For ranges or set of values, I recommend using the inside operator (LRM section 18.5.3 Set membership ) instead:

constraint range { vari inside {[1:99];}

Thanks Dave for explanation.
Why constraint is evaluated like this. Is it because it is declarative? Is there any connection with that?

 

[dave_59]

There is no connection with whether the constraints are declarative or not. You wrote a expression that always evaluates to true (1'b1). Consider a plain-old Verilog example that does the same thing without any constraint solver.

module test;
  integer vari;
  `define RANGE  (0< vari < 100 )
  initial begin
      vari = $random;
      while ( ! `RANGE )
             vari = $random; // never executes 
      $display(" Randomization is done ");
      $display("vari : %d ", vari );
  end
endmodule

The while loop never executes its body because the while expression is always false, because `RANGE is always true. The value of vari is irrelevant to the expression. If you change RANGE to ((vari > 0) && (vari < 100)), then you will eventually get a value that satisfies the constraint.
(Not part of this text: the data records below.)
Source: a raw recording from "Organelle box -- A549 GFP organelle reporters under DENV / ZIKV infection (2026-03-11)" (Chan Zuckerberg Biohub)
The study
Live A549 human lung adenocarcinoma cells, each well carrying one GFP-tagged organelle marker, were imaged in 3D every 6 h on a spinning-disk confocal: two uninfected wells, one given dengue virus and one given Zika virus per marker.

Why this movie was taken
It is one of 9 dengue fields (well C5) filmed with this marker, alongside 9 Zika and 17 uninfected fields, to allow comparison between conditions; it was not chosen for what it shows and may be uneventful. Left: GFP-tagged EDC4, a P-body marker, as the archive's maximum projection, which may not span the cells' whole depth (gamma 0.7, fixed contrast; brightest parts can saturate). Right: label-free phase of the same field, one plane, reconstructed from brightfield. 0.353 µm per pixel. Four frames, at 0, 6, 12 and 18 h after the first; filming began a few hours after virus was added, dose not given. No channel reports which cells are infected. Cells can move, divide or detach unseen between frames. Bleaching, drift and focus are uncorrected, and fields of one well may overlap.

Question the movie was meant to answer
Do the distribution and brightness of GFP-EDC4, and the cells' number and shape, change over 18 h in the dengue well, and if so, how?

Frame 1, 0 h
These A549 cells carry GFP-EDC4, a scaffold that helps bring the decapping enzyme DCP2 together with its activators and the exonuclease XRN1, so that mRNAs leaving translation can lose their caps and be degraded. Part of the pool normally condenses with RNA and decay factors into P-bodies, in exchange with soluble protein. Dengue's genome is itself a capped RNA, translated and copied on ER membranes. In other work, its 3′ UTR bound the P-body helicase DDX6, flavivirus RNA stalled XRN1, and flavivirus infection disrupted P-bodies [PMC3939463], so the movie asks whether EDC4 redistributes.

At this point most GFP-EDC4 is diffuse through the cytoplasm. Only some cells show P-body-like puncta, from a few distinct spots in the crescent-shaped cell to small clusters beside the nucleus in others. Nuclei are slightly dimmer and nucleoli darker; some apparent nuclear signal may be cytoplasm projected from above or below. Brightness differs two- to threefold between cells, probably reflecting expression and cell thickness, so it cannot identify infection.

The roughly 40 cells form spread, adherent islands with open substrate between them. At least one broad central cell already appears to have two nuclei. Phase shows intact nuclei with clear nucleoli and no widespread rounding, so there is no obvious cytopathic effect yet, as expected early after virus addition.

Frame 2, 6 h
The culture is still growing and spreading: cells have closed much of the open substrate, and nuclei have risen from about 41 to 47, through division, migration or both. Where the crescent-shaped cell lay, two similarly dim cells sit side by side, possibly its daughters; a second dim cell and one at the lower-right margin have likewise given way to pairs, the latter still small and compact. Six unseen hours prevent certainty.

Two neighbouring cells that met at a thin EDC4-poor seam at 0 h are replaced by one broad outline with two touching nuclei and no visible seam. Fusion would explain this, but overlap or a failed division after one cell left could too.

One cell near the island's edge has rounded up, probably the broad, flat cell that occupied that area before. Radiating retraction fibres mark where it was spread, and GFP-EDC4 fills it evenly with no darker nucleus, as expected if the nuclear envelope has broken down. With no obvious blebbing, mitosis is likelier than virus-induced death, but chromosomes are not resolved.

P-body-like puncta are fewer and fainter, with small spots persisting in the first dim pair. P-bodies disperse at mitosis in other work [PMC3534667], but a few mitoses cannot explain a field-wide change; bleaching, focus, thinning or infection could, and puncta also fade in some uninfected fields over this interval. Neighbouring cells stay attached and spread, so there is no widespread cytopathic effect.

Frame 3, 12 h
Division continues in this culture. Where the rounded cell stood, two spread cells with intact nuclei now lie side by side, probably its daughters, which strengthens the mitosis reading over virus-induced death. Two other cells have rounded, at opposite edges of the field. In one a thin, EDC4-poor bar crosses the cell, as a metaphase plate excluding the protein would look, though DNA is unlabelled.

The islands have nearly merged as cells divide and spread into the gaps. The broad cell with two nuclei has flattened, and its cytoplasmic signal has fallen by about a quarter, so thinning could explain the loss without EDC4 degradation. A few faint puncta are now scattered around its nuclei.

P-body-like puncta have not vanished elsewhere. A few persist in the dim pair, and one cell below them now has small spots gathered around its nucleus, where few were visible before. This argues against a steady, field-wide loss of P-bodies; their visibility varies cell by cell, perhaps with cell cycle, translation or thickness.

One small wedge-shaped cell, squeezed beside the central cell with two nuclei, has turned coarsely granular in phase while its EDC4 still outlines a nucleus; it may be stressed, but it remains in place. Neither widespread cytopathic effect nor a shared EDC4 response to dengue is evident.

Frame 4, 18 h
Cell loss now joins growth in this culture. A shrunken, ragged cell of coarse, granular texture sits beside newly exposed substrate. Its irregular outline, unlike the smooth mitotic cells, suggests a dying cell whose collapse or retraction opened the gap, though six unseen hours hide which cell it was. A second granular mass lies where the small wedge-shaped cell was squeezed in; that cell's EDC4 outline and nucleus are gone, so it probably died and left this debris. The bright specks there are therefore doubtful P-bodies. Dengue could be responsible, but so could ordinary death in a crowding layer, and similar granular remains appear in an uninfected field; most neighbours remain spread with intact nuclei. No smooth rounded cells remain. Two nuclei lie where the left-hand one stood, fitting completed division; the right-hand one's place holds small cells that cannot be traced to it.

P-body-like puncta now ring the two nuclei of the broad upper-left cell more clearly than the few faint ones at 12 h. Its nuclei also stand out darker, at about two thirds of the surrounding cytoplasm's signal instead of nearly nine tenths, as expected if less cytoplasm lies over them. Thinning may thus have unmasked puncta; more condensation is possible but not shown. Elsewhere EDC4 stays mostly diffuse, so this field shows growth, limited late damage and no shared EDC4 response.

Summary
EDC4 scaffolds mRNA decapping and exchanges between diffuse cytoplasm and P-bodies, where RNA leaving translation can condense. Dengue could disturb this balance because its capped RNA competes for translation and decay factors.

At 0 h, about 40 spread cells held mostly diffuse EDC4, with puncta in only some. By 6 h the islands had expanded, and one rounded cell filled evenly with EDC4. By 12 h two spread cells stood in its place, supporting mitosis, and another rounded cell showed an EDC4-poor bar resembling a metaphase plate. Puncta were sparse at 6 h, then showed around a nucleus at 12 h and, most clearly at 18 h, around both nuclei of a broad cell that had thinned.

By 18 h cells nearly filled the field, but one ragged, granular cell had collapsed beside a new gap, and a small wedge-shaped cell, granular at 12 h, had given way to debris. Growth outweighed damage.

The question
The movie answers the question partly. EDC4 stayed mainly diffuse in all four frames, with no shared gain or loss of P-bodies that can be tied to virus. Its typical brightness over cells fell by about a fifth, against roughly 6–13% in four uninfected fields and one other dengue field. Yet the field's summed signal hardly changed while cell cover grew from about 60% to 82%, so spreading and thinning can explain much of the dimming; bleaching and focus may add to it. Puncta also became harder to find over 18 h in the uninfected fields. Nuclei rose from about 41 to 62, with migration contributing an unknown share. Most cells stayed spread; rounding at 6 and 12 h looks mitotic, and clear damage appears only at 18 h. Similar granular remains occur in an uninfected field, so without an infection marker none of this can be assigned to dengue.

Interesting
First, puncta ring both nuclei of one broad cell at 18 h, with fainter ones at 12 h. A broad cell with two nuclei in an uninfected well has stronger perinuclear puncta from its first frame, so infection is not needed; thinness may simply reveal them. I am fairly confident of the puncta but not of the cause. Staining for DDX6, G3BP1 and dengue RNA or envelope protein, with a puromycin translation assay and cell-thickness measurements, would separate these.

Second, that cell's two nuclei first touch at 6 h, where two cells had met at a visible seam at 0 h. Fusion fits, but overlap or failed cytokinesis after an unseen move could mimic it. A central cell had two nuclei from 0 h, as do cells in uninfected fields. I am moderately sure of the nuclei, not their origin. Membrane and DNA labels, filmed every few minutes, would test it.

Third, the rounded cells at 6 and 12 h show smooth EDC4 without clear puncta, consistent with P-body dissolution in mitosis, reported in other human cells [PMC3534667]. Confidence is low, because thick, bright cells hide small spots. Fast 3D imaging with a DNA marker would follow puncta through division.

But there are a number of problems with this procedural method of generating a random number. Assuming you wrote a meaningful constraint, there is no guarantee that $random will ever generate a value that satisfies the constraint. Or it could take a very long time before generating that value. And if you wrote a constraint that had no possible solutions, there would be no way to know that unless you exhaustively tried every value. Add to this a number of random variables with interdependent constraints and the problem becomes insurmountably.
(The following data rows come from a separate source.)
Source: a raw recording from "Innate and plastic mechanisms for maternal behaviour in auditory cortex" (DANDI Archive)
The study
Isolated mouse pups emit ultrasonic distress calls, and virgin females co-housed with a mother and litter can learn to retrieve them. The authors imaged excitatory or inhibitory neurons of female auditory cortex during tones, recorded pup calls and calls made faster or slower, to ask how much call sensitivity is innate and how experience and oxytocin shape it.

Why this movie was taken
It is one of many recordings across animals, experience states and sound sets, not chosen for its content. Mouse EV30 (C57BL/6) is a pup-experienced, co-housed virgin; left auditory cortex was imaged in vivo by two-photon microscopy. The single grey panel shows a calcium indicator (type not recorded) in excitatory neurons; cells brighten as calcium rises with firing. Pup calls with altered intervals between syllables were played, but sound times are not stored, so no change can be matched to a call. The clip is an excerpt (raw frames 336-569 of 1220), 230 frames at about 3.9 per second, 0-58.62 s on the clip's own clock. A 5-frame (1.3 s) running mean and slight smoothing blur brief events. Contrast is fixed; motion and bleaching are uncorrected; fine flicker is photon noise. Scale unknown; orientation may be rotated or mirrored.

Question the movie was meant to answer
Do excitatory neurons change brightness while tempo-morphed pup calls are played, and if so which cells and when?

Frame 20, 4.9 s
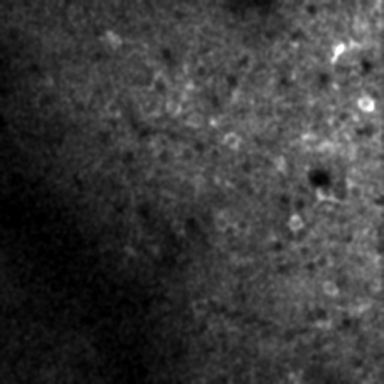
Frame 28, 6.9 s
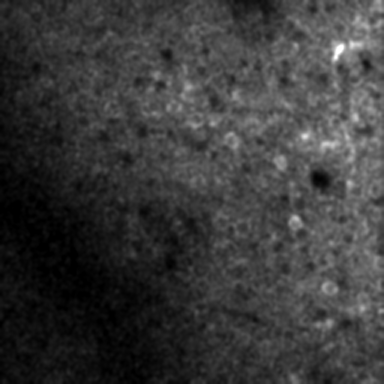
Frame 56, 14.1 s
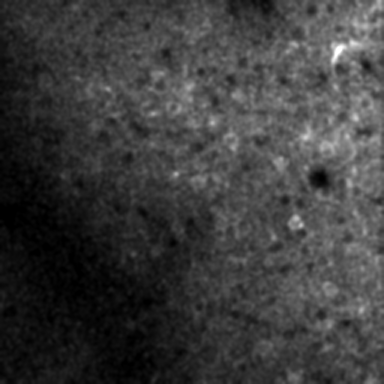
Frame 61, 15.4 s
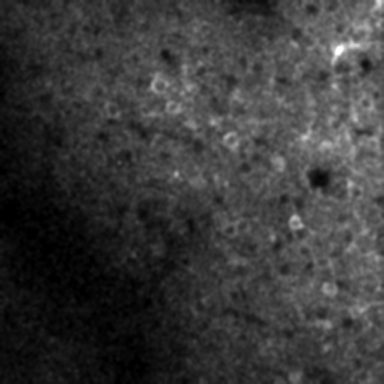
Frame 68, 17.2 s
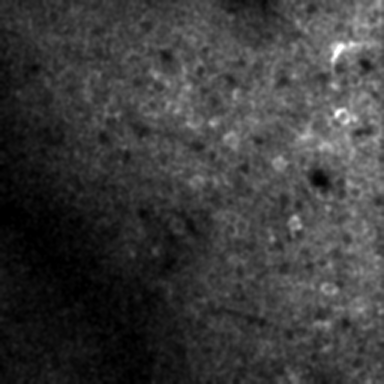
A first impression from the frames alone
Same-cell repeats fall near multiples of about ten seconds, hinting at a hidden trial rhythm. Seen (times from the notes and frames): the soma beside the ring well below the vessel is active near 31.5 and 41.5 s, the small body near 34 and 43.8 s, the neuron between the very bright process and the vessel near 17.4 and 47.4 s, and the far soma near 14.8 and 54.4 s. These gaps are roughly 10, 10, 30 and 40 s. Different cells also light near 4.4, 14.8, 24.9, 34.3, 43.8 and 54.4 s. Inference: sounds delivered on a fixed schedule could recruit different small subsets on different trials, so the movie may contain part of its missing stimulus log. A slow arousal rhythm is an alternative. The pattern was picked after the fact from few events, and other bursts (about 20, 27.7 and 31-33 s) do not share one phase, so chance is a serious rival.

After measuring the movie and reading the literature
Repeats near ten seconds miss likely sound times
Four brain cells in this clip flash again after about 10, 10, 30 and 40 seconds, and two sister recordings show a roughly ten-second rhythm that is probably the sound schedule, but most of this clip's flashes come just before the matching times, so they do not tell us when its pup calls were played.

The neurons in this clip fire rarely, so any order in their timing is worth testing. Two needed tests could not be run: the full 1220 frames were not supplied and no sound log exists. A third came out against a common rhythm: all 33 onsets together show no secure period (p=0.62 over all periods), and 13 of them come from one episode at about 30-36 s.

What is seen is real. Ring-shaped somata brighten for one to three seconds, drift is under half a pixel, and there are 32 strong brightenings and no equal dimmings. The four named repeats hold: 39, 39, 118 and 161 frames, all within two frames of a multiple of 40 (10.24 s). This is unusual (p=0.008 at 40 frames, 0.025 for any period) and survives in 7 of 8 detector versions, on three to seven gaps each. A stricter shuffle over all periods gives p=0.093. Running averages of five frames cannot create such gaps, but an excerpt of under six cycles can make a coincidence look regular.

A trial of 40 frames is very likely in the dataset. In the NV43 sweep movie the neuropil jumps at raw frames divisible by 40, 5 of 5 times. In one EV122 movie with tempo-changed calls, 25 of 45 same-cell gaps lie near multiples of 40, where 10 are expected, and 40 of 60 onsets follow the same grid by 0-11 frames, though mostly in three bursts. Recording lengths also fit whole 40-frame blocks. But 3 of 5 other movies, including both from this mouse, show nothing at 40 frames.

On that grid, sounds here would fall near 5.6, 15.9, 26.1, 36.4, 46.6 and 56.8 s. All 6 of the reader's bursts come 1.1-2.8 s earlier, and the four repeating cells sit at four different phases; only the cell near the vessel falls where a call response would.

I therefore read most bursts as spontaneous, with spacing by chance (60%). Sparse call responses at another phase or delay remain possible (22%) and the same-cell gaps speak for them; a slow arousal rhythm is less likely (15%). The grid and sound phase are inferred for this clip; cause is untested. The population-onset test also misses the known sweep rhythm, so its silence is weak evidence.

The source paper could not be opened. Of the papers opened, the nearest already states that repeated sounds recruit differing small ensembles; nothing new is established here.

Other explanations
(a) Sparse call-evoked responses on a 40-frame schedule, with sound at another phase or long cell-specific delays: about 22%. For: gaps of 39, 39, 118, 161 frames; 7 of 8 detector versions; same-cell recurrence in EV122 tempo calls. Against: EV122 tempo calls and NV43 sweeps point to phase 0-11, not 28-36; no 40-frame gap excess in the mouse's two other movies; four cells at four phases. Untested: all 1220 frames, sound log.
(b) Slow arousal or spontaneous population rhythm near 0.1 Hz: about 15%. For: clustered bursts in all movies. Against: best activity periods differ (41, 44, 57, 59, 64 frames in call movies). No pupil or running signal, so not testable.
(c) Motion, splice or display artefact: under 3%. Drift <=0.4 px, no duplicates, no negative events, ring-shaped somata. A 5-frame mean blurs onsets by up to about 2 frames but cannot make gaps of 39-161 frames. The excerpt matters more: 58.6 s holds under six 10 s cycles, and each repeating cell has two or three events.
Limit: the population-onset test misses the known NV43 rhythm (R40=0.16, p=0.47), so its null is weak. The neuropil and same-cell gap tests find it, the latter only at the lower threshold (4 of 8 versions).

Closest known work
Nearest opened: PMC12685297 (passages). Its introduction says repeats of one sound activate differing small ensembles in mouse auditory cortex. Same: different small subsets on different trials. Differs: tones, holography, known stimulus times. Left as new: nothing established; only the unproved idea of reading a lost sound schedule from the cells.
PMC2214813 (opened, passages): sounds strongly drive under 5% of neurons at any instant in awake rat auditory cortex. Same sparseness; cell-attached recording, rat.
PMC8387235 (opened, passages): rising single-unit and photometry responses to played pup calls in virgin left auditory cortex during co-housing. Same setting; no trial rhythm in the passages read.
PMC12866753 (abstract only): evoked versus spontaneous activity in mouse auditory cortex.
PMC5830453 (abstract only): sparse, variable responses to natural sounds.

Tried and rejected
Neuropil fold with phase-randomised null: replaced by an autoregressive null, under which only NV43 of 6 movies is significant. "Not robust to the detector" (my first version): withdrawn, 7 of 8 versions agree. Sweep-movie phase applied to the other five: ranks 5, 16, 6, 12, 19 of 40, suggestive at most. Population periodogram: main movie peaks at 57 frames, with a lesser peak at 40. rec_15980536 at phase 17 (t=8.4): picked from 40 phases, not relied on. EV30 rec_15980535 gaps favour 32 frames (p=0.034 over all periods): a different period, one of six movies tested. EV122 effect as motion or one burst: motion at onsets equals the average (0.45 v 0.44 px) and removing the largest burst leaves cos40=0.53; but the three bursts at raw 602, 686, 723 were not removed and cells within a burst are not independent. Not possible: all 1220 raw frames, sound log, pupil.

That's where the declarative nature of the constraint solver comes in to play. It analyzes all the constraints together and comes up with an algorithm to generate values for all the random variables in what seems like a single step. Unfortunately, this makes it difficult to debug because you can't see all the intermediate constraint expression results.

But conceptually, you can sill think of the constraint solver as exhaustively trying every possible combination random values, then building a solution set of values that satisfies the constraints. When you call randomize() it just picks one of those randomly from the set.